■ PROBLEM REQUIREMENTS ■
When you transcribe the listing that follows, keep every line exact and omit the pictures.

■ PROVIDED MATERIAL ■
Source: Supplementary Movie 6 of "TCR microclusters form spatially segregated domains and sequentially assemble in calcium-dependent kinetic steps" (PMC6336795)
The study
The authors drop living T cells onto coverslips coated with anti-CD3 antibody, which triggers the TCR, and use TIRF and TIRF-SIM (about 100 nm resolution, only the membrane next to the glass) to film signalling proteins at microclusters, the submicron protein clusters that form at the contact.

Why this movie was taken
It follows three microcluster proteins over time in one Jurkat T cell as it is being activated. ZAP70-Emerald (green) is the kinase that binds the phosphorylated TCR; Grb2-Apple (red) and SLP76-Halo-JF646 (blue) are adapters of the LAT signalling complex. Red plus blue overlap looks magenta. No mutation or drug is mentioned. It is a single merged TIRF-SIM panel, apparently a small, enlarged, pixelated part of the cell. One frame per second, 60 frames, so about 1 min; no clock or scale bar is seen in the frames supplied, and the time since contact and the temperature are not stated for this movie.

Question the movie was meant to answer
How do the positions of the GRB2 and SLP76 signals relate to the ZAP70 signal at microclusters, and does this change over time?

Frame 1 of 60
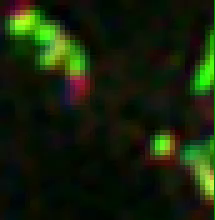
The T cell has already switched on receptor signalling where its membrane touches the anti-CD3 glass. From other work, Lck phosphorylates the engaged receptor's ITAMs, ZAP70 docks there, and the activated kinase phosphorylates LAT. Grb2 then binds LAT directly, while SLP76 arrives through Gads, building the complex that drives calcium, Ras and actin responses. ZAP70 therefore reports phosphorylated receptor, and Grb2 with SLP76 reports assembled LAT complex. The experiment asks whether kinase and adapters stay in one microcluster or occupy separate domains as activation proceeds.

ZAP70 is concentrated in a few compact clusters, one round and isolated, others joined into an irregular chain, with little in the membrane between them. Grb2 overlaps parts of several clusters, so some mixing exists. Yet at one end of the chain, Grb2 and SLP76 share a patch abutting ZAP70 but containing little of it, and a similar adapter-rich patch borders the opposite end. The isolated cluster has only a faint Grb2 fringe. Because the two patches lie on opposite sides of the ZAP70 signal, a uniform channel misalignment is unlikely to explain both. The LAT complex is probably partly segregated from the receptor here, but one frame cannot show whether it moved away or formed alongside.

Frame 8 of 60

■ RESULT OF THE TASK ■
Source: Supplementary Movie 6 of "TCR microclusters form spatially segregated domains and sequentially assemble in calcium-dependent kinetic steps" (PMC6336795)
The study
The authors drop living T cells onto coverslips coated with anti-CD3 antibody, which triggers the TCR, and use TIRF and TIRF-SIM (about 100 nm resolution, only the membrane next to the glass) to film signalling proteins at microclusters, the submicron protein clusters that form at the contact.

Why this movie was taken
It follows three microcluster proteins over time in one Jurkat T cell as it is being activated. ZAP70-Emerald (green) is the kinase that binds the phosphorylated TCR; Grb2-Apple (red) and SLP76-Halo-JF646 (blue) are adapters of the LAT signalling complex. Red plus blue overlap looks magenta. No mutation or drug is mentioned. It is a single merged TIRF-SIM panel, apparently a small, enlarged, pixelated part of the cell. One frame per second, 60 frames, so about 1 min; no clock or scale bar is seen in the frames supplied, and the time since contact and the temperature are not stated for this movie.

Question the movie was meant to answer
How do the positions of the GRB2 and SLP76 signals relate to the ZAP70 signal at microclusters, and does this change over time?

Frame 1 of 60
The T cell has already switched on receptor signalling where its membrane touches the anti-CD3 glass. From other work, Lck phosphorylates the engaged receptor's ITAMs, ZAP70 docks there, and the activated kinase phosphorylates LAT. Grb2 then binds LAT directly, while SLP76 arrives through Gads, building the complex that drives calcium, Ras and actin responses. ZAP70 therefore reports phosphorylated receptor, and Grb2 with SLP76 reports assembled LAT complex. The experiment asks whether kinase and adapters stay in one microcluster or occupy separate domains as activation proceeds.

ZAP70 is concentrated in a few compact clusters, one round and isolated, others joined into an irregular chain, with little in the membrane between them. Grb2 overlaps parts of several clusters, so some mixing exists. Yet at one end of the chain, Grb2 and SLP76 share a patch abutting ZAP70 but containing little of it, and a similar adapter-rich patch borders the opposite end. The isolated cluster has only a faint Grb2 fringe. Because the two patches lie on opposite sides of the ZAP70 signal, a uniform channel misalignment is unlikely to explain both. The LAT complex is probably partly segregated from the receptor here, but one frame cannot show whether it moved away or formed alongside.

Frame 8 of 60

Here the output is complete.